两三天的工夫,我脑子里全是这些程序内容,校长又把县教育局教研室的两位五旬老人请来作最后的定夺。隆冬时节的办公室,学生放学后炉子也就“下班”了。两位老人看完教案后先让我对着他们试讲一遍,一位做记录,一位看时间,完毕每人又提了N个意见。于是我再按老专家的意见修改,并仔细推敲每一个细节:怎么出现生字,象形字与形声字该说到什么分寸,哪个时候组词造句,学生可能怎样呼应,等等。
“不行,小李,咱们还得来一次!”听到这严肃且不容置疑的话语,肚子饿脚板冻的我满脸不高兴地嘟囔了一句,“不就是学几个生字吗,吃点饭再说吧!”一位刘姓长者笑嘻嘻地顶了我一句,“我们吃饭了吗?”
哎,没办法,该咋呢,再来吧。又一遍“课”下来,已是九点多了。——隆冬的九点是什么时候,读者都明白。这时两位教研员才面露喜色地说:“暂时就这样吧!”
讲课那天,一进教室,面对黑压压一群听课者的确有点紧张,但程序娴熟、胸有成竹的我顺利地按“教案”完成了教学任务。一节获得赞誉之声的公开课,让我内心感到:成功来自精心的自我准备、同事的合作,还有行家的帮助、指点……

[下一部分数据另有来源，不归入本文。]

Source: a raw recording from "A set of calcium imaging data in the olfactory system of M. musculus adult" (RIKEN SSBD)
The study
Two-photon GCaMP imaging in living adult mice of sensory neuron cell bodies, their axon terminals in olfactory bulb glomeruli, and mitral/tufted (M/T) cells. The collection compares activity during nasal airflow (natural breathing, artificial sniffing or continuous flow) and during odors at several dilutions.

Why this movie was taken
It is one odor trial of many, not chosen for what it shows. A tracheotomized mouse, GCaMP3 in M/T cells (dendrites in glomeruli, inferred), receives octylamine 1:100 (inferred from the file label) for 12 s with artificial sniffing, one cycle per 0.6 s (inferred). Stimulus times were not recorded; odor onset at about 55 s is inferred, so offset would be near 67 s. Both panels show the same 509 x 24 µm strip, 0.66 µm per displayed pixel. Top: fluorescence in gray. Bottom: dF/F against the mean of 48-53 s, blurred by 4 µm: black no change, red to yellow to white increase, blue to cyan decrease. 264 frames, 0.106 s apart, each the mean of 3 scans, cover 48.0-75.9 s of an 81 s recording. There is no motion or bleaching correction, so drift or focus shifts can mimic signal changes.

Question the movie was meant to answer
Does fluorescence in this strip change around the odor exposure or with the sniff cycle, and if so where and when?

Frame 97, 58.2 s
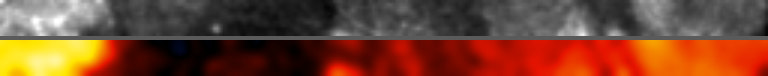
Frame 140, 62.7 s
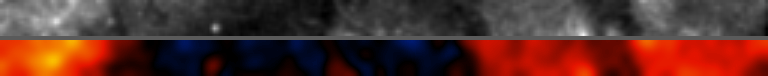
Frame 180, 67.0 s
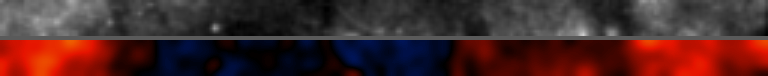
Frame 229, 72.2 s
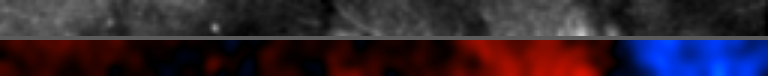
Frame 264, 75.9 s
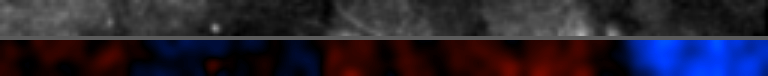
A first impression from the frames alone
A still odor-responsive glomerulus drops below its pre-odor level at offset and loses its sniff rhythm for at least 8 s. Frames: outer tufts are clearly raised and sniff-modulated until about 67.0 s, cross baseline near 67.3 s, then stay flat at about 20% below it to the end. This is deeper than the pre-odor sniff troughs (about 7-8% below the mean), so ongoing calcium that had survived between sniffs is also lost. The notes report the same deficit in three repeat trials. Inference: these tufts still followed odor sniffs just before offset, so simple exhaustion fits poorly. The long odor may have shifted the sensory neurons' operating range so that odor still drives them but air alone does not, or removing the odor may unmask long-lasting inhibition. The background does not predict this aftereffect on airflow responses.

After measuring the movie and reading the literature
One glomerulus ignores sniffs after strong odor
In four of four trials, when a 12-second strong odor ended, one patch of a mouse's smell center that had followed every sniff dropped below its earlier level and lost at least about 95% of its sniff rhythm for the remaining 9 seconds filmed, while other patches showed that sniffing continued.

The tests that would settle the cause could not be run: blank-valve trials, a flow trace, imaging of the sensory terminals, and a static reference channel. What follows is one glomerulus, one odor, one concentration and four trials.

Before odor, territories E and F rise and fall with each artificial sniff; F's amplitude is about 16% of baseline in the linearised gray panel. During octylamine F rises strongly and still follows every sniff. Within about half a second of the last large peak it falls through its pre-odor mean and settles on a flat floor until the excerpt ends, about 9 s later. In the dF/F panel the floor is -17 to -23%, against about -9% for the deepest pre-odor trough. The sniff rhythm drops to 2-5% of its former size. It is within noise in three trials; the fourth keeps a small residue above noise. All four trials show the drop, and all start from a normal baseline. The first reader's observation is confirmed.

Sniffing did not stop. D and E keep rhythm at the same frequency in four of four trials. D and A switch by about half a cycle at offset, whereas E keeps its old phase for about 3 s and then returns near the opposite phase, so a single jump of the sniffer cannot explain the changes; a weaker flow could contribute. Structures bordering F move 0.2 px or less. F's own image does change after offset, more than at pre-odor troughs. Different active structures are the likely reason, but there is no reference channel.

The reader took the floor below the troughs as loss of a further, ongoing calcium component. That is not required. Sniffs come every 0.6 s and the signal decays in 0.33-0.45 s, so transients overlap and troughs never reach the floor. Stopping them predicts drops of 0.31-0.88 of F0; 0.41-0.53 is observed. The lower predictions fall short, so an extra loss is not excluded.

Sensory adaptation is favoured: odor still drives the input but air alone does not. It fits reports that long odors reduce sensory drive and that M/T suppression usually mirrors less glutamate. Against it, F adapts little during odor, E behaves oppositely, and isolated wild-type sensory neurons recover quickly. Post-odor inhibition remains a real rival.

The likely source paper was not readable and may plot this series. The nearest paper opened reports rare complex offset responses in M/T glomeruli, but the passages read do not describe joint loss of level and airflow rhythm. It is a clear new case of a known kind.

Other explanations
1. Post-odor inhibition of M/T cells within or between glomeruli (about 28%). For: fast, flat and deep; D and E rise while F falls (4/4); D and A switch by about half a sniff cycle at offset, so circuit state changes. Against: not required by the depth. Not tested.
2. Delivered airflow or valve path changes at offset (about 12%, may coexist). For: no flow trace; phases change in D and A at once and in E later. Against: from 67.4 to about 70 s E keeps its pre-offset phase (-0.03 to -0.05 cycle) while D and A are already switched, so one common jump in sniff phase cannot explain it. A reduced flow amplitude is not excluded.
3. Focus, drift or bleaching (<3%). Against: gap and border structures next to F move 0.2 px or less, other territories about 1 px or less, baselines recover. For: F's own image changes after offset (apparent shift 2.5-3.4 px, correlation with the pre-odor image 0.81-0.88), and this does not occur at pre-odor peaks, troughs or during odor (shift 0.4 px or less, correlation 0.96-1.00). A change of the active structures is the likelier reason, but a very local focus change has no independent reference channel to exclude it.
4. Display scaling, averaging or excerpting (<1%). Both panels agree. Averaging 3 scans lowers a 1.67 Hz rhythm by only about 5% (calculated), equally before and after.
5. Simple exhaustion of the M/T cells (<3%). F made large sniff transients until the last odor sniff, 4/4.

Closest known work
Nearest opened: PMC8474650 (in part). M/T glomeruli imaged together with sensory input; 438/500 measurements return to baseline after odor, 2/500 show an off-increase followed by suppression, others odor suppression or polarity change. Same: unusual post-odor states of M/T glomeruli. Different: no excited-then-suppressed glomerulus with loss of airflow rhythm in the passages read. Left as new: level and sniff locking lost together after strong excitation, with the sniff clock shown to continue.
- PMC4585128 (in part): 30-s odor reduces later odor responses for minutes, attributed to sensory adaptation. Different: tests odor pulses, not air-driven activity.
- PMC8059884 (in part): M/T suppression nearly always accompanies reduced glutamate drive. Different: measured to 0.5 s after offset.
- PMC13116878 (in part): basal glomerular activity depends on airflow and sensory spiking; cites airflow responses in about 50% of sensory and 80% of M/T glomeruli. Different: no odor aftereffect in passages read.
- PMC7198493 (in part): repeated stimuli silence OMP-deficient sensory neurons; wild-type neurons keep firing and recover swiftly, which does not support easy silencing in normal mice.
- Keyword passages only: PMC6597857, PMC7378796, PMC3578271, PMC4672005, PMC3610170, PMC7335155, PMC3027679: no matching result; the last gave no match.

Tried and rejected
- Repeated frames (all 4 files) and zero clipping: none.
- Whole-field drift: rejected. F's own image change after offset remains as a caveat.
- Bleaching: baselines recover between trials.
- Sniffing stopped at offset: rejected. The lock-in that gives noise in F (3/4) gives rhythm above the null maximum in D and E (4/4 each).
- A single phase jump of the sniffer: rejected, since E keeps its phase while D and A switch.
- Separate tonic activity lost in addition to sniff responses: not required, not excluded.
- Complete absence of rhythm in all trials: narrowed, since FOV2_1 keeps a 5% residue above noise.
- E's apparent 1.6 Hz after offset: fading of the old phase and return about 0.4 cycle away, not a proven frequency change.

时代在进步,备课这点营生也在不知不觉中发生着变化。上世纪末,市场上有了多种版本的“教案”,为了方便我也买过几本,课前粗略地看一看,课上照本宣科,结果大相径庭:看是很好的方法,一拿到课堂上就不灵验了,不是这个环节不紧凑就是那个过程脱离学生的认知水平……于是我还是回到现实中,静下心来仔细研读课本,结合班上学生的实际,写出恰到好处的教案,课堂上用起来得心应手。
如今我也早不登讲台了。年轻教师们的“命真好”, 碰上网络时代,常见不少老师备课时上网查一查,哪一章哪一节哪一课,山南的、海北的,五花八门,应有尽有,然后一连打印机,“自己”的教案就“写”好了——下载现成货,省时省劲。
一位种地把式告诉我亩产比别人多的真谛——头年秋天就翻一遍地,春耕时施足底肥,然后选籽下种,及时查苗、间作、锄草、浇水、灭虫、收割、拉运、碾打、晾晒、收储,一个程序挨着一个程序的忙碌,一点儿也不能马虎偷懒。
完了,这位老农又极认真地补上一句:“要是人哄地一季,地就哄人一年!”
我不禁联想到备课讲课,教书育人,不也是这个“理儿”吗?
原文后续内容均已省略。